Menurut Mahkamah, ASN harus bebas dari intervensi politik dan kepentingan pribadi atau golongan, sehingga perlu ada pemisahan fungsi dan kewenangan antara pembuat kebijakan (Pemerintah dan DPR), pelaksana kebijakan (Kementerian/Lembaga), dan pengawas kebijakan.
Penyerahan kewenangan pengawasan ASN kepada Badan Kepegawaian Negara (BKN) dan Kementerian Pendayagunaan Aparatur Negara dan Reformasi Birokrasi (PANRB) setelah dihapusnya KASN, dinilai MK dapat menimbulkan tumpang tindih peran dan benturan kepentingan, mengingat keduanya merupakan pelaksana kebijakan ASN.

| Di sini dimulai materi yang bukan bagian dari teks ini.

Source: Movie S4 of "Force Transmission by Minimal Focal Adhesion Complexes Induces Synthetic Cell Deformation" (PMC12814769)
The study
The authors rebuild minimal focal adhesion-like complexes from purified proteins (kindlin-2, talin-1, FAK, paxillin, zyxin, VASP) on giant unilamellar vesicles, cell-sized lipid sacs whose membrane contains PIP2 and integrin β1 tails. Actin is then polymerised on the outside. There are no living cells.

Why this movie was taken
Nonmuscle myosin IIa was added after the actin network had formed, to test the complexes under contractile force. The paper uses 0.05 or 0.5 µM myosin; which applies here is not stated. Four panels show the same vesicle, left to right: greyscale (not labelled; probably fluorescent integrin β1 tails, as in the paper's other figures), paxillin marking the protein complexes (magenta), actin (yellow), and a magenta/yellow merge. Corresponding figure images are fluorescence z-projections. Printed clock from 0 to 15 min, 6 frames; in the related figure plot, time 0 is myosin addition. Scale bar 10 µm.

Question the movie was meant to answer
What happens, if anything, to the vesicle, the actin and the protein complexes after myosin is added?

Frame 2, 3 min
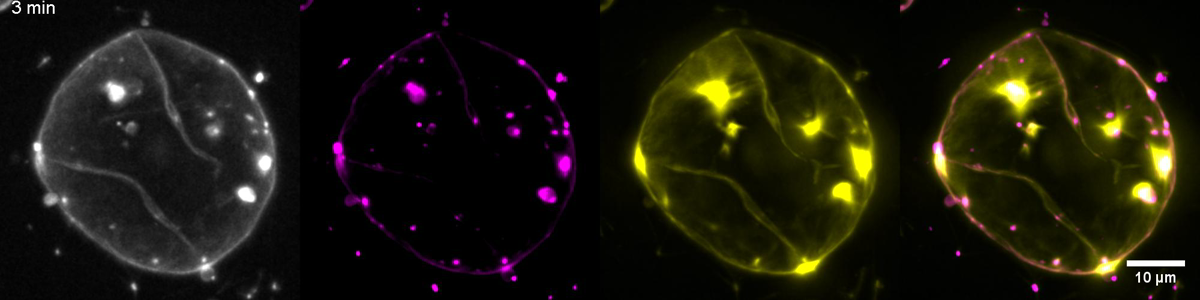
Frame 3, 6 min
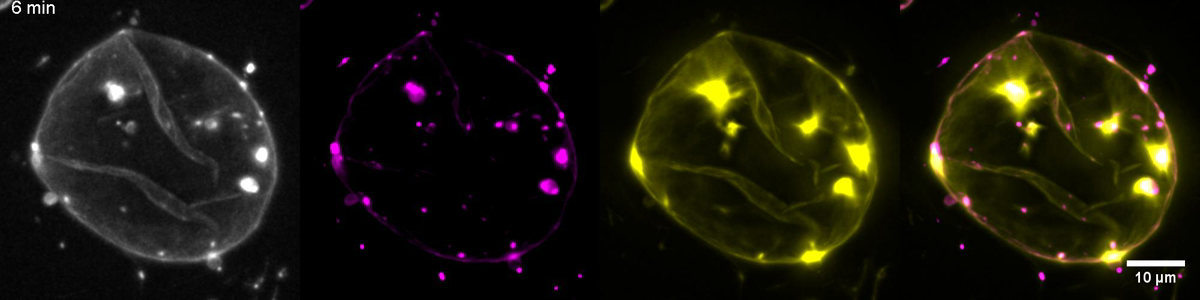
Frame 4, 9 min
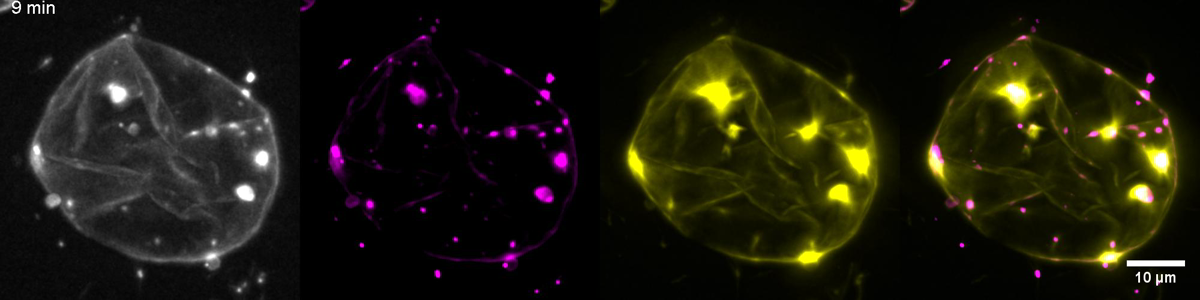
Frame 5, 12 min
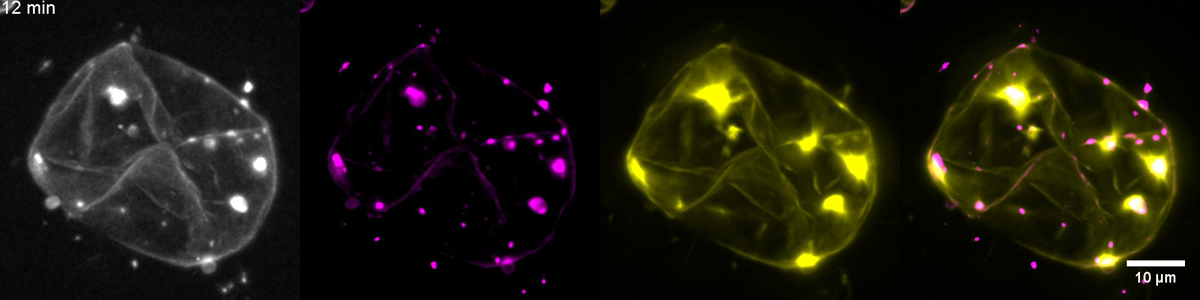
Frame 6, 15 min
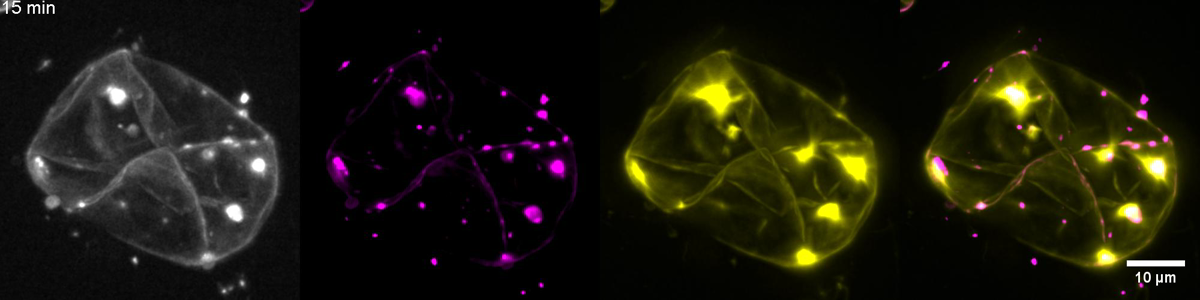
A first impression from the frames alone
Fold network coarsens into a few sharp creases sharing a vertex, as an elastic shell would. Seen: at 9 min many weak folds branch and cross. At 12 min fewer, sharper lines meet at one junction, and at 15 min they are straighter and stronger in integrin, paxillin and actin, with smoother panels between them. Established: a fluid bilayer alone has no in-plane shear rigidity and does not normally hold long-lived ridges and vertices, whereas a thin elastic sheet under confinement or volume loss focuses strain into them. Inference: the actin and adhesion-protein coat probably gives the vesicle solid-shell mechanics, and crumpling energy condenses between 9 and 12 min. This could be a mechanical output of the minimal adhesions beyond simply holding actin, but deflation of a passive coated shell could give the same pattern.

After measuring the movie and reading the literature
Sharp folds appear, but fold network doesn't coarsen
In one coated artificial vesicle given a muscle-like motor protein, a few sharp creases formed and met near the middle, but the older weak folds did not merge away, so the claimed simplification of the fold pattern is mostly not there.

The tests that would decide the mechanism are missing: an anchored vesicle in myosin mixture without motor, motor inhibition, 3D stacks and a stiffness measurement. What follows concerns one vesicle.

The vesicle in Movie S4 carries actin anchored to adhesion-protein clumps and received 0.5 uM nonmuscle myosin. The first reader saw weak folds at 9 min coarsen into a few sharper, straighter creases meeting at one point, and read this as an elastic shell focusing its strain.

Coarsening came out against the claim. With rim and condensates masked, fold length goes 905, 994, 905 px in integrin and 860, 900, 797 px in actin from 9 to 15 min. The same ruler readily finds the earlier rise from 325 to 905 px in integrin. Ridge strength does not become more concentrated, junctions do not fall, and weaker folds remain. Actin pieces fall from 17 to 10, and panel-normalised integrin length falls 14% while interior area falls 16%; these are the only weak support. One of four creases straightens, and panels do not get smoother.

What is there: by 12 min a strong arch rises to a central junction, in three channels, and remains at 15 min. Paxillin and integrin contrast is higher than in the shorter 9-min precursors; actin gains little.

Depth is a problem. The centre is dark until 6 min, then more than doubles in brightness at 9 min. In a z-projection this suggests the top of the vesicle sank into view, so part of the 9-min network may be newly visible surface.

The best reading is contraction-driven infolding. The outline shrinks and the lower-left edge loses its paxillin rim as the arch appears. Outer crease ends at 15 min lie within 1.3 um of paxillin spots, mostly closer than chance, although ends were hand-picked and one end at 12 min was not. The junction is no closer to a spot than chance, and my earlier figure of 4 um was too large.

The paper already reports crumpling with folds between condensates and shows this vesicle in Fig 4b. Its no-complex control does not fold, but does not exclude deflation of an anchored shell. Elastic-shell crumpling of deflated actin-coated vesicles is already described in PMC6301914.

A junction appears in 1 of 2 whole myosin-treated vesicles: S3 forms one main crease instead. S2, without myosin, has none. What remains is one junction in one vesicle, cause untested.

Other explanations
1. Solid-shell mechanics materially shape the ridges and junction, with contraction as load (about 30%; compatible with the best reading, so numbers need not sum to 1). For: creases and a junction that persist 3 min; the junction is not specially placed on a condensate; beta1-tail mobile fraction falls to 0.47 on flat bilayers after actin; actin-shell vesicles described as crumpling like elastic shells. Against: no coarsening and no rise in ridge concentration; 3 of 4 creases do not straighten. FRAP does not measure shear elasticity.
2. Folds entering or leaving imaged depth (about 60% as contributor, 15% as whole explanation). For: central brightness jump at 9 min; z-projection, Leica Thunder system. Against: the arch appears in three channels with a matching change in outline. Not testable without z-stacks.
3. Osmotic deflation of the coated shell, motor-independent (about 15% as main cause). For: the mix adds methylcellulose, creatine phosphate and glucose. Against: Fig S5a vesicles are round in the mixture without NMM2, but they lack the anchoring complexes, so the needed control is missing.
4. Superposed top and bottom surfaces making a false junction (about 25%). For: projection. Against: the two arch arms join continuously in paxillin; contact of the upper and right lines in 3D is unknown.

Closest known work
PMC12814769 (opened, source): same vesicle; crumpling and folds between condensates reported; fold count, junction and shell mechanics not analysed.
Nearest other paper opened, PMC6301914: actin-coated vesicles under osmotic deflation end with many invaginations, 'resembling a crumpling transition of an elastic shell'; passive coats change abruptly, myosin-containing ones continuously. Same: actin shell on a vesicle, crumpling. Differs: osmotic load, actin under the bilayer on the inside, no minimal adhesions.
Left as new: only one several-crease junction seen in one vesicle in two frames, with outside adhesion-anchored actin and myosin; its mechanism is untested.
PMC11236970 (opened for passages): internal actin architecture controls myosin-driven liposome shape; it cites Ito et al. 2015, 'Wrinkling of a spherical lipid interface induced by actomyosin cortex', not found by search and not read; it could be closer.
Abstracts only: PMC6018151 (contractile actomyosin sheets buckle); PMC9060670, PMC6447532 (crumpled sheets).

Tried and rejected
Corrected after the first hand-in: a check gave the nearest condensate to the junction as about 4 um, but its size and brightness cut-offs missed a smaller paxillin spot. Repeated with four thresholds and random-point comparison: 2.9, 2.1, 2.4 um at 9, 12, 15 min at threshold 60, and 1.3, 2.1, 1.0 um at the lowest threshold, where line fragments may count as spots. I therefore no longer claim the junction is far from condensates.
Ridge detection including the rim mixed outline with folds; repeated with rim and condensates masked. The 15-min left-fold trace in a check jumped to the rim; discarded and retraced. S3 ridge counts include clock text and internal-vesicle edges, so S3 was judged by eye. Numerical matching of figure to frames failed: the listing came back empty. Saturation covers about 1% of integrin and 3-4% of actin pixels, apparently mostly condensates.

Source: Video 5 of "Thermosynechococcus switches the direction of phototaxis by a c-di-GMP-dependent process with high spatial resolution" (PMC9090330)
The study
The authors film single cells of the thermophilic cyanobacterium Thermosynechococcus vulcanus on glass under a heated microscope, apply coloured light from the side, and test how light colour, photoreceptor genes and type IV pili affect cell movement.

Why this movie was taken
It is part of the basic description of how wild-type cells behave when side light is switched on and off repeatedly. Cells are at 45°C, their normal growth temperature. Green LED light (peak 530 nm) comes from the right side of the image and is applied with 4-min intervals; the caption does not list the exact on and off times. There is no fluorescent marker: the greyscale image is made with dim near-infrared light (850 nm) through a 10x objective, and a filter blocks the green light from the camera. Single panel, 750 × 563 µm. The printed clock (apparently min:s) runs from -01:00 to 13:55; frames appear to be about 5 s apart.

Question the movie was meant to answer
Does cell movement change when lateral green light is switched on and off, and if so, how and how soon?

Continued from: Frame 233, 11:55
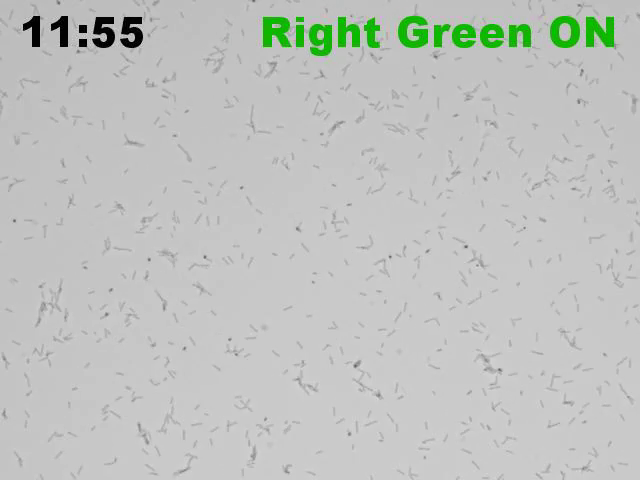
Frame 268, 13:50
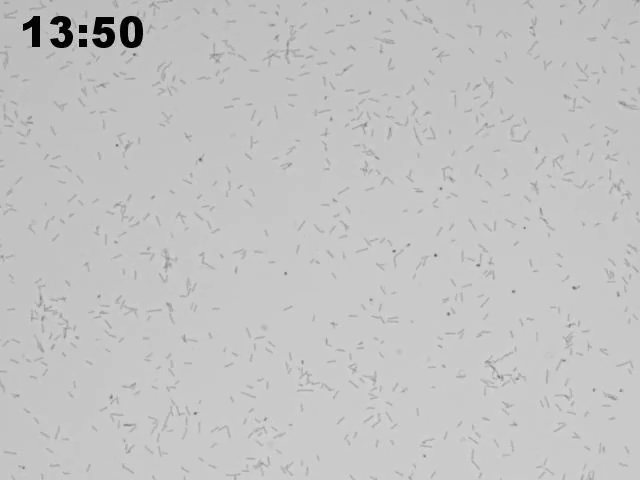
The cells lose their shared heading again in the second dark period, so the lampward bias depends on continuing light and is reversible. In nearly two minutes they should have covered over 100 µm at light-phase speeds. Instead, the dense lower-middle knot shifts only about 10–15 µm, all by 12:15, then stays put. The large far-edge cluster and two other lower-middle clusters also stay near their 11:55 positions, as does a faint mark on the glass.

The lull recurs too: several forked groups and single rods keep almost the same layout from 12:15 to 12:55, some to 13:10, before many rearrange by 13:30. Losing green light may briefly cut the energy for pilus motors until respiration compensates, or receptor signalling may reset slowly; the movie cannot separate these.

End-on spots are sparse until about 13:10, then more numerous by 13:30, matching the delay after the first lamp-off. One long-fixed spot has gone by 13:50, so it was probably an anchored cell rather than debris.

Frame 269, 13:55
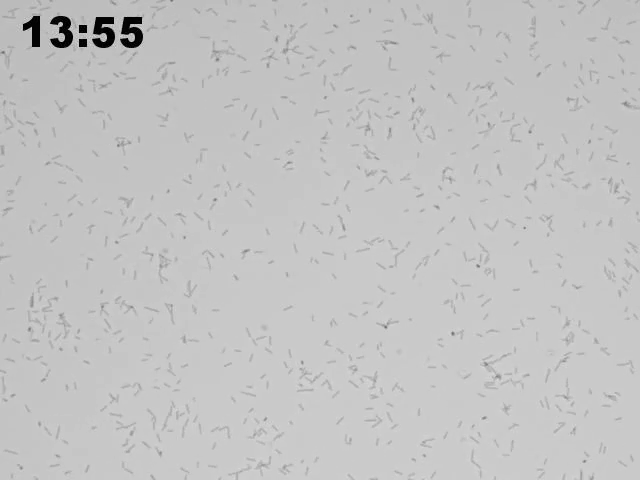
The cells are still crawling in the dark without a shared heading. In the large cluster near the edge away from the lamp, rods swing, fold and change neighbours in five seconds, and a compact knot on its lamp-facing side opens into a triangle. Yet these groups stay where they were, as does a faint mark on the glass, and many single rods barely move. Pili are probably still pulling, with opposing or short-lived pulls that bring little net travel.

Several sharp end-on spots present at 13:50 are gone by 13:55, with a few appearing elsewhere and at least two staying put. Rods can therefore tip up and lie down within seconds without green light. This swing, from about 19 spots to 12, is modest beside the first lamp-on, when roughly three quarters of about 48 disappeared, so ordinary fluctuation explains little of that change, though it may have contributed to the smaller drop at the second lamp-on.

Heading is the firmer light effect: it reappeared within roughly 20–30 s of the second lamp-on and faded within about 15 s of darkness, probably through receptor signalling that biases existing pili.

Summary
*Thermosynechococcus* cells crawl over glass, probably by extending, attaching and retracting type IV pili, and side-on green light biases which way they go. Before any green light, from -01:00, they already crawl without a shared heading. After the lamp comes on at 00:00, upright cells lie flat within 10 s, rods link into chains and stars by 00:20, and a weak lampward bias appears at about 00:30 that roughly doubles by 02:20–02:50. Net drift is then about 0.5 µm/s, with the best-followed groups near 1–1.5 µm/s. The lamp is off by 04:00 and the bias is gone by 04:10. Many cells then nearly stop, most of all at 04:20–04:40, before undirected crawling recovers by about 05:35 and linked groups come apart. The second lamp-on, at 08:00, repeats the sequence: linking by 08:15–08:25, bias by 08:20–08:30. It lasts to 11:55 without clear adaptation, though groups surge and stall, and is lost again by 12:15. Rods point every way throughout, so light probably makes receptors redistribute pilus activity around each cell rather than turn it toward the lamp. Pili and signals are not visible here, but in the authors' film of cells lacking the pilus motor PilB the cells barely move and lamp-on changes nothing visible.

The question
Yes: lateral green light turns undirected crawling into net movement toward the lamp, and removing it ends that movement. The change occurs in two light periods and reverses in two dark periods while marks on the glass stay fixed. In light, roughly half to four fifths of followed patches shift lampward over 20 s (00:20–04:00 and 08:20–12:00), against about a fifth to a quarter in the dark, where as many go the other way. How soon: the bias appears about 30 s after the first lamp-on and 20–30 s after the second, and a companion wild-type film shows a similar delay. It disappears within about 10–15 s of darkness. Posture and linking change sooner, within 10–20 s of lamp-on. My evidence comes from whole-field displacement and from groups with insecure membership, not tracked single cells, and with only one lamp position, direction sensing cannot be separated from a fixed preference expressed in light.

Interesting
1. An unusually long rod travels sideways toward the lamp (01:25–02:20), and rods in moving groups keep all angles. Pili at both poles may pull toward the same flank, as described for this species (PMC12288463), which needs light direction sensed across the short axis. Fairly sure of the movement, unsure of the sensing. Test: image labelled pili or beads carried by them in single cells, and move the lamp.

2. Many cells pause after each lamp-off, until the field is about as still as the PilB mutant, then resume undirected crawling. Motor energy may drop until respiration compensates, or receptor signalling may reset slowly. Sure of the lull, unsure of the cause. Test: add dim, non-directional red light, inhibit photosynthesis, or film photoreceptor mutants.

3. Rods join into chains and stars within about 20 s of each lamp-on and come apart over minutes in the dark: separate objects fall from about 640 at 08:05 to 460 at 08:25 and are back near 600 by 13:50. Clustering is therefore largely switched by light rather than a slow build-up with time on glass. Pili probably catch neighbours as well as glass, which could make pulls cancel and explain uneven stalling. Sure of the linking and its reversal, unsure of what holds cells together. Test: vary cell density, and compare pilus and polysaccharide mutants, in light without a direction.

“Pengawas kebijakan tidak hanya berfungsi sebagai pengawas an sich, namun juga sekaligus sebagai penyeimbang yang berada di luar dari pembuat maupun pelaksana kebijakan guna memastikan Sistem Merit berjalan dengan baik, akuntabel, dan transparan,” jelas Mahkamah.
Pembentukan lembaga independen ini dianggap penting untuk memonitor dan mengevaluasi pelaksanaan kebijakan Manajemen ASN serta berperan melindungi karier ASN dari intervensi politik.
Meskipun demikian, putusan ini tidak disepakati secara bulat oleh seluruh hakim. Terdapat satu Hakim Konstitusi, yakni Anwar Usman, yang memiliki pendapat berbeda (dissenting opinion). Anwar Usman berpandangan bahwa alasan pemindahan tugas KASN ke PAN-RB adalah open legal policy pembentuk undang-undang. Selain itu, ia menilai persoalan netralitas ASN tidak memiliki hubungan langsung dengan pengawasan dan pembinaan ASN secara menyeluruh.
Untuk diketahui, sebelum KASN dibentuk melalui UU 5/2014, UU 43/1999 sebelumnya telah mengamanatkan pembentukan Komisi Kepegawaian Negara yang bertujuan sama untuk menjaga profesionalitas dan netralitas ASN, namun lembaga tersebut tidak pernah terwujud. KASN sendiri merupakan lembaga nonstruktural dan mandiri yang memiliki kewenangan monitoring, evaluasi, dan pengawasan terhadap penerapan Sistem Merit, asas, kode etik, dan kode perilaku ASN.